▶

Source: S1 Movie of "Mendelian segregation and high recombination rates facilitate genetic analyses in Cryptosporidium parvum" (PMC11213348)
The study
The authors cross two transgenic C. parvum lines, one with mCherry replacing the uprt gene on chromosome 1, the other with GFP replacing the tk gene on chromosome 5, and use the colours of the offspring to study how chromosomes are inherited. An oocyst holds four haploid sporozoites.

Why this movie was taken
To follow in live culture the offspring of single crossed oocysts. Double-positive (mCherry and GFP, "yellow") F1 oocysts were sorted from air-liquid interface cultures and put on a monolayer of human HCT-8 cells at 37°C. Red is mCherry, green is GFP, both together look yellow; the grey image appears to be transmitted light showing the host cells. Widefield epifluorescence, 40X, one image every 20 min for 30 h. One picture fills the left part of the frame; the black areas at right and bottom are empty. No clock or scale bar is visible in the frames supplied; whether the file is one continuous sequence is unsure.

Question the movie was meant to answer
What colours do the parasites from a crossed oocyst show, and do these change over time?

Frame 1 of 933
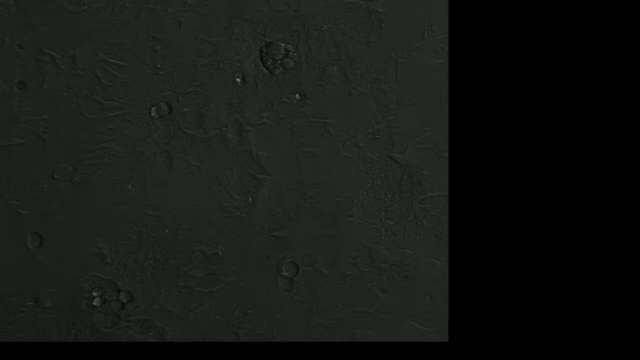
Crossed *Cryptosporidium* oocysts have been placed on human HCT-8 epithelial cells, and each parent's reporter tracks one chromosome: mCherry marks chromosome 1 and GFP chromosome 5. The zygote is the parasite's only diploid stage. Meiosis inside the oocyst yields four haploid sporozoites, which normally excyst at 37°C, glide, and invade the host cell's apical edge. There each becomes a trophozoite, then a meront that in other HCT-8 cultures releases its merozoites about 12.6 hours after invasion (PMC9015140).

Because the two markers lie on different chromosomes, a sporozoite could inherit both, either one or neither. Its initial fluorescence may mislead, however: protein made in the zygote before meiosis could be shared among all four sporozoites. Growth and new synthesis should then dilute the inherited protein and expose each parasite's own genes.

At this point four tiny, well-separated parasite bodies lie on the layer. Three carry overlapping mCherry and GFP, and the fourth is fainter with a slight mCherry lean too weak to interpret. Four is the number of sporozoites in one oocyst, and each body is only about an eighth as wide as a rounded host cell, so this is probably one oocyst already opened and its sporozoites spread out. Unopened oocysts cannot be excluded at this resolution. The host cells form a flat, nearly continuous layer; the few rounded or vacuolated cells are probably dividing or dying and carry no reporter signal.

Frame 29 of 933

◀

Restate word for word, and only, the lines from the line that contains "Question the movie was meant to answer" through the end of the data, both included; pictures are not part of the copy.

Written response =
Question the movie was meant to answer
What colours do the parasites from a crossed oocyst show, and do these change over time?

Frame 1 of 933
Crossed *Cryptosporidium* oocysts have been placed on human HCT-8 epithelial cells, and each parent's reporter tracks one chromosome: mCherry marks chromosome 1 and GFP chromosome 5. The zygote is the parasite's only diploid stage. Meiosis inside the oocyst yields four haploid sporozoites, which normally excyst at 37°C, glide, and invade the host cell's apical edge. There each becomes a trophozoite, then a meront that in other HCT-8 cultures releases its merozoites about 12.6 hours after invasion (PMC9015140).

Because the two markers lie on different chromosomes, a sporozoite could inherit both, either one or neither. Its initial fluorescence may mislead, however: protein made in the zygote before meiosis could be shared among all four sporozoites. Growth and new synthesis should then dilute the inherited protein and expose each parasite's own genes.

At this point four tiny, well-separated parasite bodies lie on the layer. Three carry overlapping mCherry and GFP, and the fourth is fainter with a slight mCherry lean too weak to interpret. Four is the number of sporozoites in one oocyst, and each body is only about an eighth as wide as a rounded host cell, so this is probably one oocyst already opened and its sporozoites spread out. Unopened oocysts cannot be excluded at this resolution. The host cells form a flat, nearly continuous layer; the few rounded or vacuolated cells are probably dividing or dying and carry no reporter signal.

Frame 29 of 933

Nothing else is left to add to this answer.